Question based on the probabilistic model of diffusion I've been stumped on this question on my introductory probability course, with no clue on how to proceed:
"There are two boxes — A containing n blue balls and B containing n black balls.
At each step, one ball is chosen at random from both boxes and swapped, i.e., the
one from A is put into B and vice versa. Let $X_m$ be the number of black balls in
urn A after m steps. Observe that this determines the state of the system after m
steps, i.e., knowing $X_m$ describes the composition of both the urns. Obtain the probability mass function of $X_m$."
I've been stuck on this question, writing out pointless equations with no way to know what I should be doing. Could someone please give me an insight on how I can get started?

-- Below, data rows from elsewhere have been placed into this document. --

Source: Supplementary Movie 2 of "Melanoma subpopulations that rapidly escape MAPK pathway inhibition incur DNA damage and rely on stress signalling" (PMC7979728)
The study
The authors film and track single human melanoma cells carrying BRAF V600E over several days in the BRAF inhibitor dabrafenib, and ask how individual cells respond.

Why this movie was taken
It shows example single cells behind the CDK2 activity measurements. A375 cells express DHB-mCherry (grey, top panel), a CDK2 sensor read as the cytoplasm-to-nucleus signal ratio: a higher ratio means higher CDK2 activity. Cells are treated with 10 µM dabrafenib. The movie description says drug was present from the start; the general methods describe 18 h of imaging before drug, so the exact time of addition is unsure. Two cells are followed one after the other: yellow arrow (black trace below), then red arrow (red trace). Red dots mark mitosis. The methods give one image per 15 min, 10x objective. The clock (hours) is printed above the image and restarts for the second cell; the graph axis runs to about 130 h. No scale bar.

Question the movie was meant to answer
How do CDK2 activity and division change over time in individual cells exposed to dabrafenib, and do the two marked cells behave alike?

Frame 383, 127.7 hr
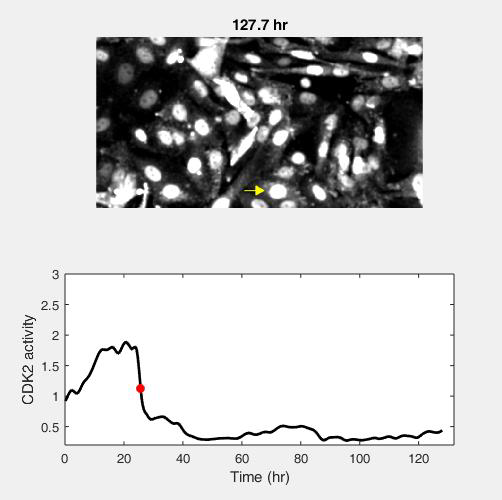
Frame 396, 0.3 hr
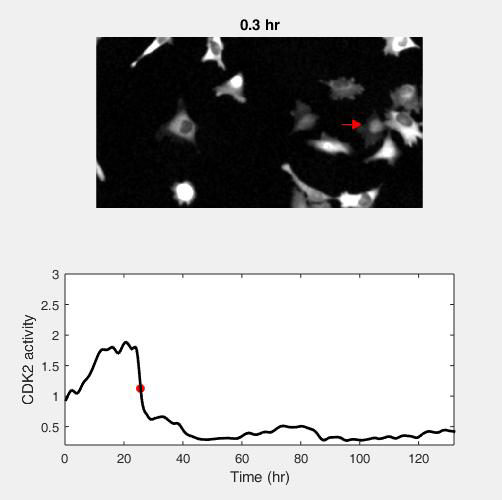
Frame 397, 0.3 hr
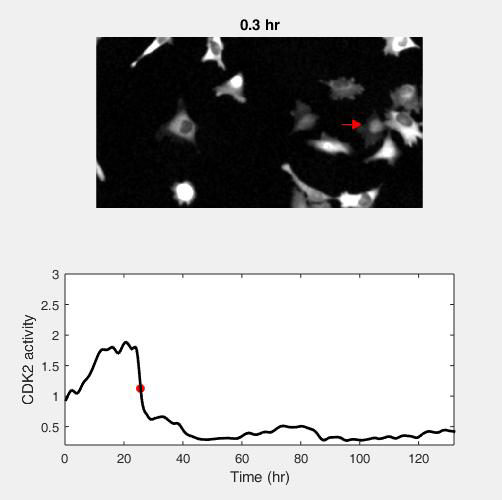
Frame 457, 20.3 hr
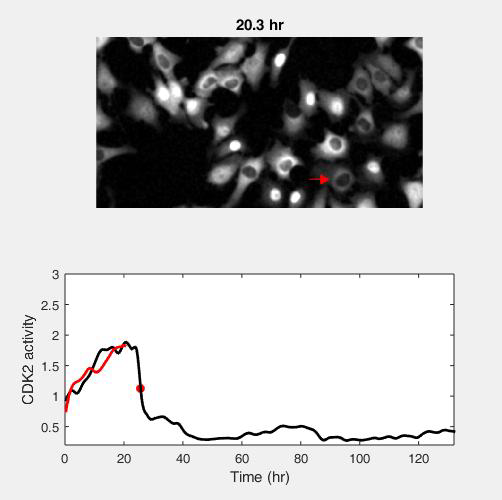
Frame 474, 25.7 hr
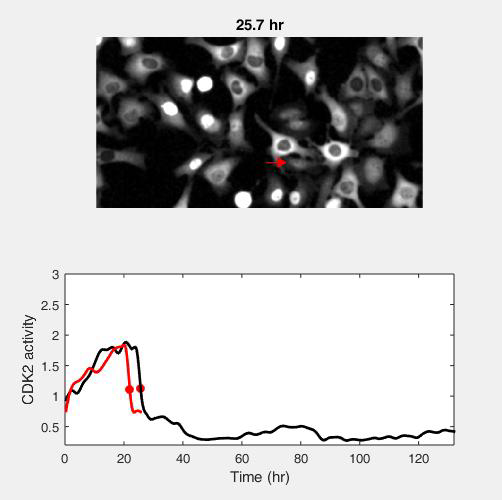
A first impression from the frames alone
The escape cycle appears faster and reaches higher CDK2 than the cycle completed at the start. Taken from my summary reading of the red trace, because the final sheets stop at frame 474: CDK2 passes 1 by about 100 h, peaks near 2.7 near 108 h, and mitosis follows at about 114 h, roughly 14 h later. In the first cycle the same cell crossed 1 within about 3 h, peaked near 1.85 and divided at about 21.6 h, so nearly 19 h. Inference: a cell returning from days of arrest may over-activate CDK2 (accumulated cyclin E, low p21/p27, large size) and compress S/G2, which could leave replication incomplete. Alternatives: the first cycle was slowed by drug, or haze in a thin cytoplasm or nuclear background subtraction inflates a ratio whose denominator is small.

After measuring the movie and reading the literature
One escaping cell's late cycle is not sped up
One melanoma cell that woke after three days of drug arrest showed a taller CDK2 signal and a shorter run to division than in its first cycle, but in five other cells plotted by the authors none divided sooner after waking and only two peaked higher.

What could not be tested comes first: there is no S-phase marker, and no second traced escapee at 10 uM. Compression of S/G2 was therefore never measured; only the time from CDK2>1 to mitosis was.

The observation holds in the one cell available. Its plotted ratio tops out near 1.85 in the first cycle and 2.6-2.7 at 108 h; CDK2 exceeds 1 for about 20 h before the first mitosis and about 14.8 h before the second. The images agree: the nucleus empties from 104 to 109 h, further than in the first cycle. The difference survives every background offset I tried, but the height ranges from 2.5 to 5.2, because the nucleus is only about 30 grey levels above a clipped floor. After 110 h a bright body lies over the nucleus and lowers the reading. Part of the fall, from 2.9 to 2.2, came before that overlap, so the fall is only partly an artefact.

The proposed rule, that cells returning from arrest over-activate CDK2 and hurry to mitosis, is not supported. In five cells with a pre-arrest and a post-arrest cycle plotted by the authors (Fig. 2b, Supp. Fig. 9; read by eye), the interval was shorter after arrest in 0 of 5, longer in 4 and equal within error in 1. The peak was higher in 2 of 5 and lower in 3. With the movie cell the counts are 1 of 6 shorter and 3 of 6 higher. Its 14.8 h lies at the short end of the escape range; the long first cycle is the odd part. The other traced cell also has a first cycle over 20 h. Drug or plating may have slowed both, but that is inference.

Three points go against my reading. This peak is above every other I read (maximum 2.42). The five pairs are author-chosen examples at 1 uM. And the 10 uM heatmap is clipped at 1.75, so a dose-specific effect is open. An untreated cell also rises to 2.35 late without arrest, but that is one cell. Untreated intervals run from about 9 to 14 h, so 14.8 h is only marginally long.

The paper already reports slower DNA synthesis, under-licensing and damage in drug-cycling cells. The nearest opened papers report replication defects around G1 arrest, not faster cycles.

Verdict: a real difference in one cell; "not real" refers to the general effect. Low interest.

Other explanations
(1) Over-activated CDK2 with compressed S/G2. The tests it needs, an S-phase reporter and paired cycles at 10 uM, cannot be run here. For: peak above both cells' first cycles, Movie 1 and all plotted cells; survives offset change. Against: 0 of 5 pairs shorter, 3 of 5 peak lower. As a rule 0.06; that this one cell truly had higher CDK2 because of arrest, 0.2. (2) Background artefact as sole cause of the peak: for, nucleus only 27-36 levels above a clipped floor; against, higher at every offset tried. 0.15; likely an amplifier. (3) Bright body: arrives after the peak and lowers the reading, so rejected for the peak; partial cause of the fall, about 0.5, since part of the fall precedes overlap. (4) Time in culture or density: one untreated Fig 2b cell goes from about 1.6-1.7 to 2.35 in a later cycle without arrest; against, 3 of 5 plotted drug pairs peak lower late. About 0.35 as a contribution. (5) Tracking swap: position is continuous over the frames inspected, 669-761; under 0.05.

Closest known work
PMC7979728 (source, opened): same cells; escape, replication stress, under-licensing, slower DNA synthesis; does not compare cycle length or peak. PMC9575185 (opened passages): BRAF V600E colorectal cells escape G1 arrest in MEK inhibitor and replicate with some replication genes low; no CDK2 sensor in the passages read. PMC8922273 (opened passages): long CDK4/6-inhibitor arrest leaves poor licensing and replication stress after washout in RPE1; the passages give no support for compression. PMC8860095 (abstract in search only): forced cyclin E shortens G1 and causes under-licensing. Left as new: only one 10 uM cell with a 2.7 peak, untested for cause.

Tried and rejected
Automatic centring locked on neighbours or the arrow. First dark-nucleus detector printed nothing. The second labelled gaps between cells; its rising late ratios in both dabrafenib and untreated A375 panels are therefore not used for or against. Brightness steps: panel median 48-54, saturated fraction 0.075-0.091, no jump. Offset artefact as sole cause: not borne out. Bright body as cause of the peak: it arrives afterwards. My earlier statement that 14.8 h is slow against untreated cells is narrowed: Movie 1 gives about 10.6-10.8 h, but the untreated Fig 2b cell read by eye spans roughly 9-14 h, so 14.8 h is near or just above the upper end.

Also, we've just been introduced to random variable (just putting it out there because I found something online regarding Markov matrices and all, and I didn't understand any of it).
Thanks in advance!
 A: Given a procedure dealing with two boxes with blue and red balls it is hard to guess a number of black boxes in an urn. Below I assumed that the question contains misprints and tried to fix them, but the obtained answer looks too complicated.
We assume that initially box $A$ contains $n$ blue balls and no other balls and box $B$ contains $n$ black balls and no other balls. Also we assume that at each step $m\ge 1$ all balls from $A$ and all balls from $B$ have equal probability to be chosen. Suppose that $X_{m-1}=i$. Depending of colors of the chosen balls, there are the following four possible cases for $X_m$.
1)) The ball from $A$ is black and the ball from $B$ is black. The probability of this case is $\tfrac in\cdot \tfrac {n-i}n=\tfrac{i(n-i)}{n^2}.$ In this case $X_{m}=X_{m-1}=i$.
2)) The ball from $A$ is black and the ball from $B$ is blue. The probability of this case is $\tfrac in\cdot \tfrac in=\tfrac{i^2}{n^2}.$ In this case $X_{m}=X_{m-1}-1=i-1$.
3)) The ball from $A$ is blue and the ball from $B$ is black. The probability of this case is $\tfrac {n-i}n\cdot \tfrac {n-i}n=\tfrac{(n-i)^2}{n^2}.$ In this case $X_{m}=X_{m-1}+1=i+1$.
4)) The ball from $A$ is blue and the ball from $B$ is blue. The probability of this case is $\tfrac {n-i}n\cdot \tfrac in=\tfrac{i(n-i)}{n^2}.$ In this case $X_{m}=X_{m-1}=i$.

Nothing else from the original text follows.